There's been lots of publicity about a 'smoking ban'. The top deck of the bus is still full of smoke, the venue is still full of smoke and, most gratifying of all obviously, is the line of cancer patients in wheelchairs and heavily pregnant teenagers from Seacroft slouching at the hospital door dragging away. Who knows what would happen if smoking weren't banned on the whole hospital grounds? Not sure which side I'm on on this one...

Now entering Harehills Chapeltown...

Only in Harehills (OK, maybe a few other places in the world) could one stand next to a woman with 2-inch long square nails, foot-long diamond earrings and a pink corduroy trilby - at a bus stop. She was beautiful too as it ‘appens.

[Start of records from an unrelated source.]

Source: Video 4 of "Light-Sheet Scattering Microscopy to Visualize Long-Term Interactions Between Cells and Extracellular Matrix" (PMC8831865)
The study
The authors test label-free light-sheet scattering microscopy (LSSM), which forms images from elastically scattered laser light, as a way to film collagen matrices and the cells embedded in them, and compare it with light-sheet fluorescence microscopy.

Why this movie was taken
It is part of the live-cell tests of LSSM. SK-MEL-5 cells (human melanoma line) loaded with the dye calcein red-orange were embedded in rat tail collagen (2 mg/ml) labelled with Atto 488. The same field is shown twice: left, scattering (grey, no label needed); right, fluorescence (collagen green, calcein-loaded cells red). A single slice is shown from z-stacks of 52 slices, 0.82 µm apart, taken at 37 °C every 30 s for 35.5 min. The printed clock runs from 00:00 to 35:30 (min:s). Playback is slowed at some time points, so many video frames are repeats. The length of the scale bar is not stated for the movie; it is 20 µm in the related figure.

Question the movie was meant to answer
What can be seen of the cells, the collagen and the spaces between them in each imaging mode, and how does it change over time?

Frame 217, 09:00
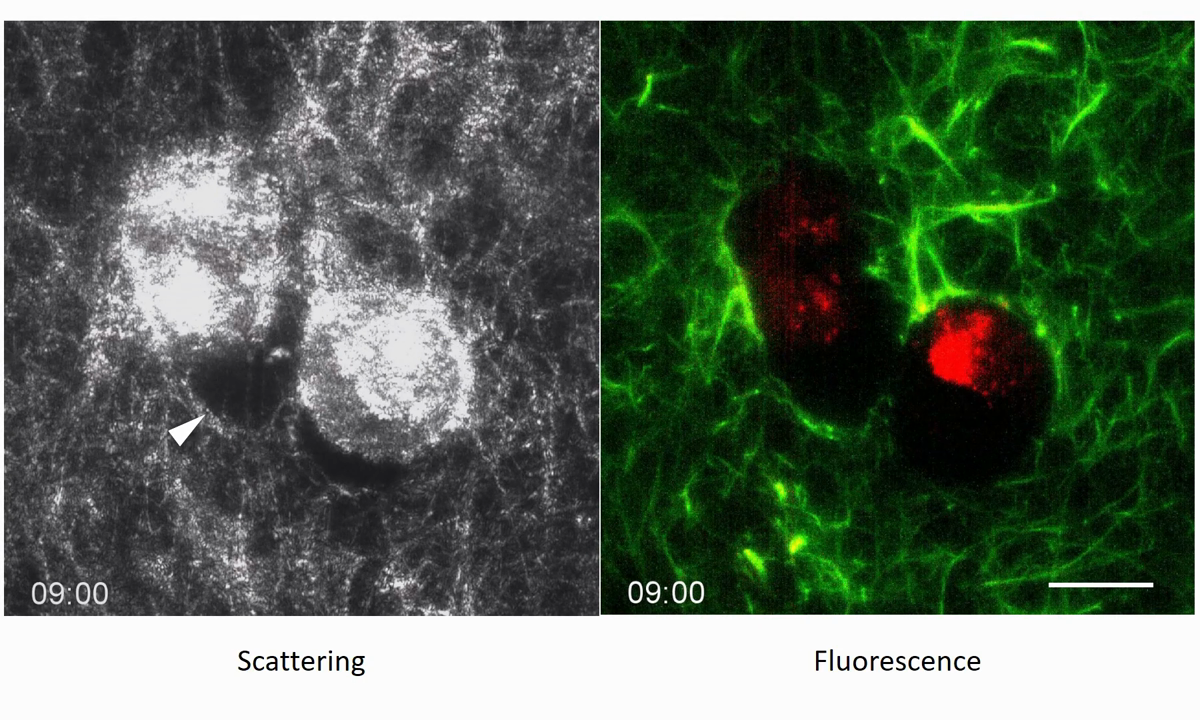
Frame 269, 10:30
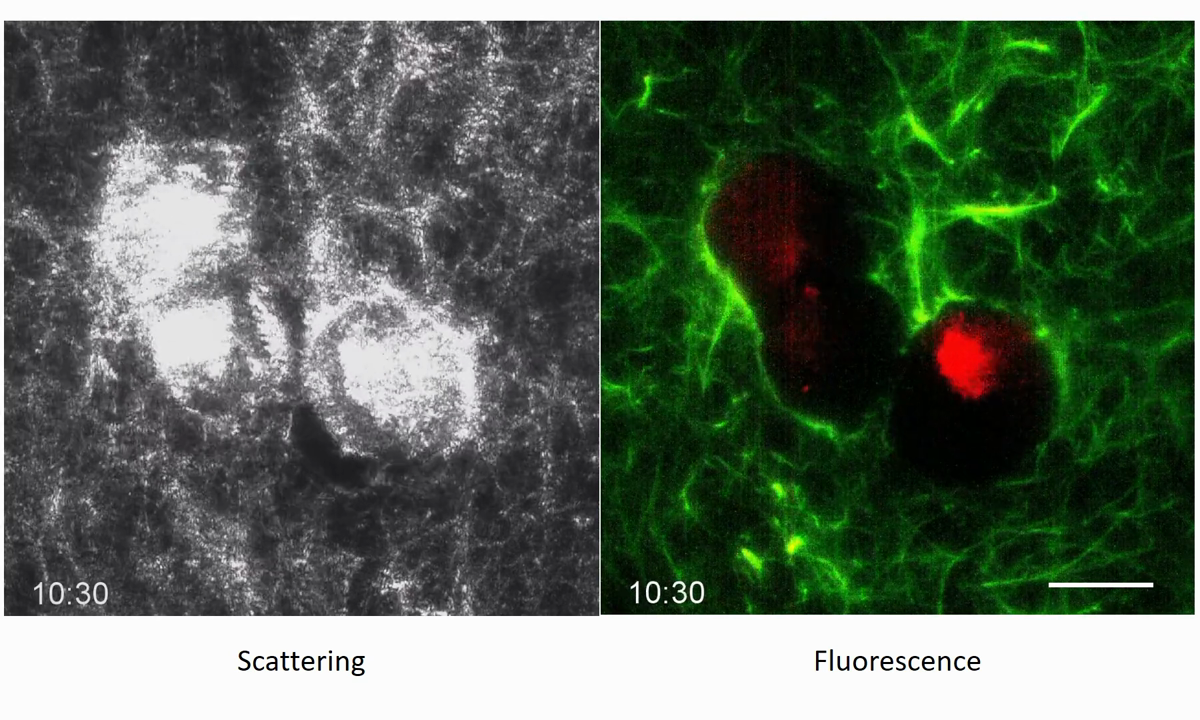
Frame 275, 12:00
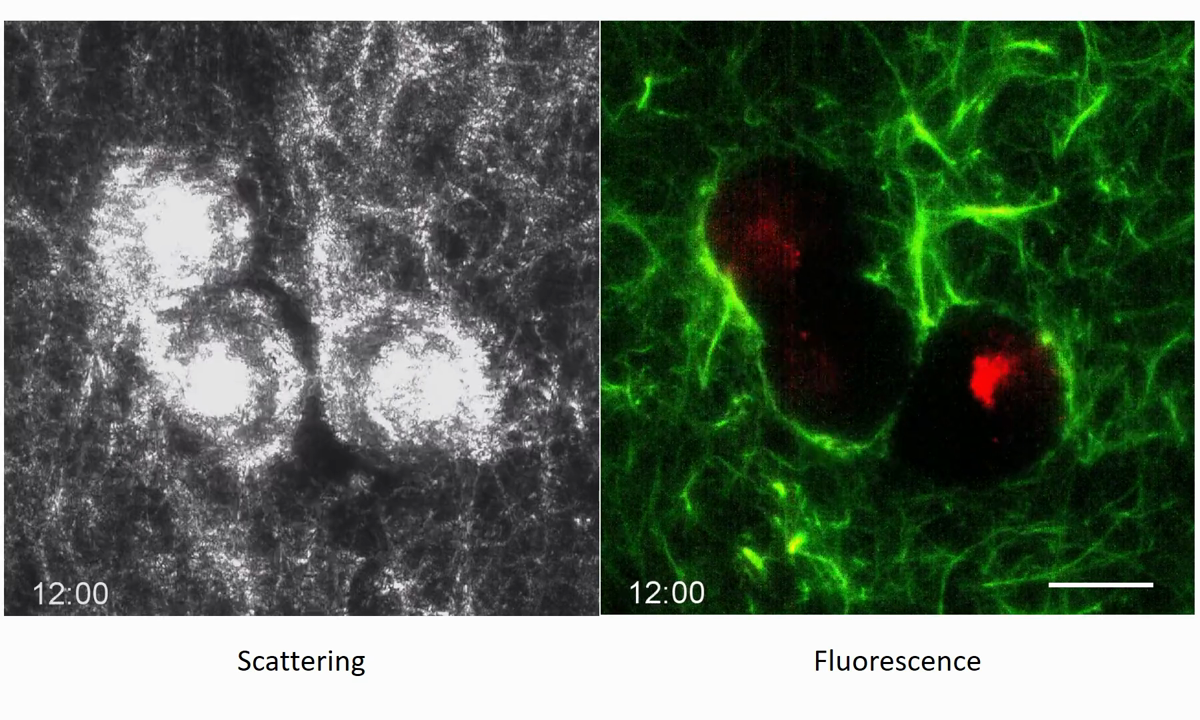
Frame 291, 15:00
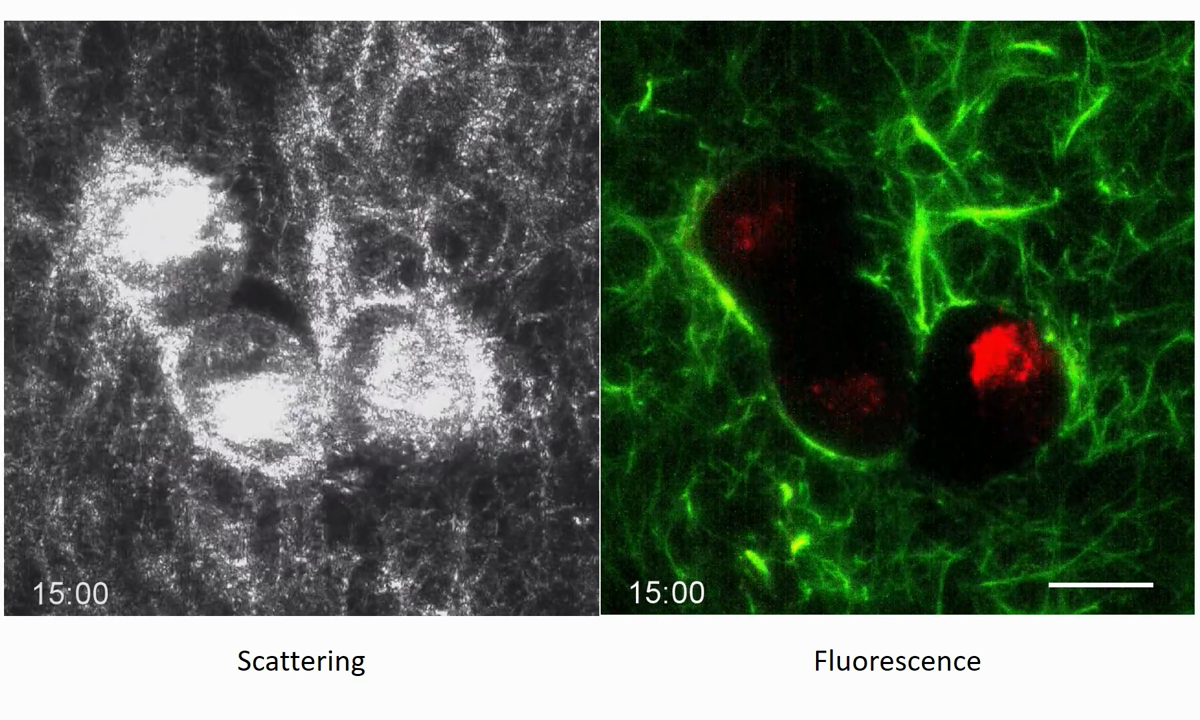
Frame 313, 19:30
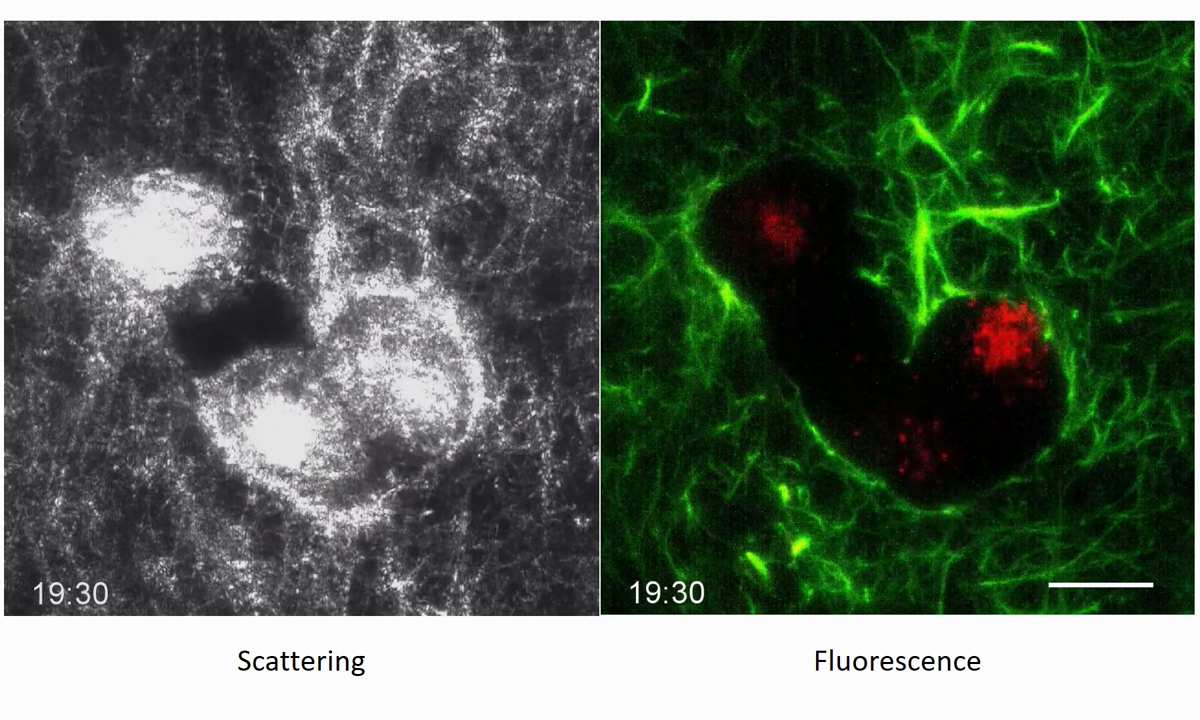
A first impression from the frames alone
The cell moves add up to one direction of circulation around the collagen notch. Seen: the notes treat each move as a separate rearrangement, but in this view nearly every large move goes anticlockwise. A cell goes down the outer wall from the upper position into the middle cavity (09:00-12:00), then along the lower wall under the third cell (16:30-20:30). The third cell's mass swings past the notch into the cavity (24:00-26:30). The lower core moves up the far side (27:30-29:00). The central cell climbs the notch side into the upper position (30:30-35:30) while the upper cell descends the outer wall (32:00-35:30). Known: small groups of confined epithelial cells can rotate coherently. Inference: three rounded melanoma cells sharing a chamber in a soft matrix may circulate as a unit, coupled by contact, shear or fluid displacement. The middle cell's disappearance and a newcomer's later arrival in the upper position could be an out-of-plane part of the same circuit. Cell identities are uncertain, and a few moves in one slice could align by chance.

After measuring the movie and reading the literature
Melanoma cells swap places, passing in opposite lanes
In one image slice of one collagen pocket, three rounded melanoma cells appear to swap places in two pairwise exchanges, each turning anticlockwise, but they do not circle the collagen notch together, because one of the three goes round it the opposite way.

Three tests that the claim needs could not be run: 3D tracking (the movie shows one slice of 52), a second chamber, and a significance test of the flow. What follows is two well-seen events in one pocket.

Three rounded melanoma cells share a V-shaped pocket in collagen, with a notch pointing in from above. The first reader saw one anticlockwise circulation around it. The moves are visible, but the notch is the wrong pivot.

Call the cell that starts in the upper position A, the right-hand cell R, and the newcomer at the top at 08:30 N. A slides down the outer wall and along the floor beneath R. At 24:30-26:30 R passes under the notch into the empty middle cavity, while A later turns up the far side. At 30:30-35:30 N descends the outer wall as R climbs beside the notch.

After drift correction, A and N sweep +135° and +80° anticlockwise about the notch tip, but R sweeps 199° clockwise; the signs survive moving the pivot. About pair midpoints, 2 of 2 main swaps are anticlockwise: A-R +43° then +110°, R-N +135°. A-R then turns back 24°. R was marked by hand from 28:30.

Optical flow, which needs no identities, gives the strongest anticlockwise motion in the lower-right chamber at 16-29.5 min (1.0-1.9 µm/min) and in the upper-left chamber at 29.5-35.5 min (2.4 µm/min). Collagen discs stay within ±0.16. Against a clean picture, the upper-left chamber also shows +0.6 at 0-12 min, flow at the notch changes sign, and step-to-step scatter is as large as most means.

Calcein granules follow N throughout, A with gaps, and R least: its granules leave the slice at 23:00-24:30.

The best reading is two successive pair exchanges, with cells passing in an outer and an inner lane. Agreement in sense has a chance of 1/2 or 1/4, so handedness is not shown. The cause is untested, and out-of-plane movement remains the main rival, because the original middle cell left the slice and N entered it.

It does not repeat: one neighbouring SK-MEL-5 pair in Video_9 keeps its axis for two hours, and three movies essentially show single cells.

The source paper uses this movie for thin filaments and says cells moved apart; Figure 3A stops at 20.5 min, and the passages read mention no exchange. The nearest opened paper shows global rotation of mammary spheroids in collagen-Matrigel; modelled confined rotation and melanoma motility in channels are known too. What is left as new is the pairwise exchange, seen twice.

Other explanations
Out-of-plane motion through one slice as the main account of at least one swap (about 28%). For: the original middle cell left the slice by 07:00, N appeared at 08:30, R's granules vanish at 23:00-24:30. Against: outlines and bright cores move continuously through most 30-s steps, and N's granules agree throughout. Only one slice of the 52 is in the movie.
Coherent circulation of all three as a driven unit (about 9%). For: pair turns share a sense; A then R occupy successive positions; the upper-left chamber also shows weak anticlockwise flow at 0-12 min (+0.6). Against: two or three events, peak flow at different times, opposite sense of R at the notch.
Moving contents or large blebs inside cells rather than whole cells (minor contributor). For: bright cores shift inside clear spheres, cells lose calcein. Against: outlines and dark cavities also move, by about a cell diameter.
Drift or display artefact (below 3%): collagen discs show no such flow; drift is mostly early and corrected.
Light damage as trigger cannot be excluded: calcein falls sharply in the first 7 min, and there is no unilluminated control.

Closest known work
Nearest opened: PMC10039078 (passages): MCF10A spheroids in collagen plus Matrigel perform stochastic global rotations. Same: cells rotating together within a collagen matrix. Different: many epithelial cells, one common rotation, tracked in 3D. Left as new: pairwise exchange of rounded melanoma cells in opposite lanes, 2 events.
PMC4686989 (opened, passages): model of coherent rotation of confined epithelial cells, sensitive to cell-cell contact. Different: simulated monolayers.
PMC8423822 (opened, passages): A375-M2 melanoma cells in microchannels bleb and migrate, faster with less adhesion. Same: confined melanoma motility. Different: no exchange or rotation in the passages read.
PMC9120158 (abstract only): antiparallel endothelial streams on grooves. Same: opposite lanes. Different: monolayer.
PMC9943890 (abstract only): rotation of T84 colonies.
PMC3277511 (recalled as coherent angular motion in glandular cells; not in the collection, so untested).

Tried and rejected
First drift estimate used windows that held fixed overlays (clock, scale bar, arrow) and gave false zeros and a 160-px jump; replaced by other windows. The automatic tracker lost R to the bright notch collagen from 28:30; R was marked by hand, so its last window is less certain. Rotation about the centroid of the three cells also gave opposite signs (A +142°, N +115°, R -217°). My earlier wording that upper-left flow appears only at 29.5-35.5 min and that there is little rotation in the first 8 min was too strong: that chamber shows +0.6 at 0-12 min. Two searches on doublet and cancer-cluster rotation found nothing closer.

See, I’m an old softie at heart – or a leering pervert. I prefer leering pervert if you’re wondering. Hardly worth noting that the three times an hour buses came in a line within 2 minutes. Saw two mini-cabs. One barreled through the pedestrian crossing as the green man bleeped and the other did an illegal U-turn in front of me. It really is mad watching the traffic in Harehills. Watch for 10 minutes and you just won’t believe you haven’t seen a crash. There’s a ‘Leading multi-cultural supermarket’ opening soon too!

Monday, July 02, 2007


Excellent! - The local key cutting shop not only sells Blakey's segs (or 'shoe protectors') but also string vests. There's a Union Jack on the seg packet. I expect that means a firm in Britain imports them from China but you never know...Is the Union Jack a logo? 'spect so. I didn't inspect the string vests, I'm not that nostalgic.

...and let's hope that the bloke from the DIY shop who delivers gas cylinders in a small flatback isn't obviously a Muslim or he'll probably be getting shot this morning.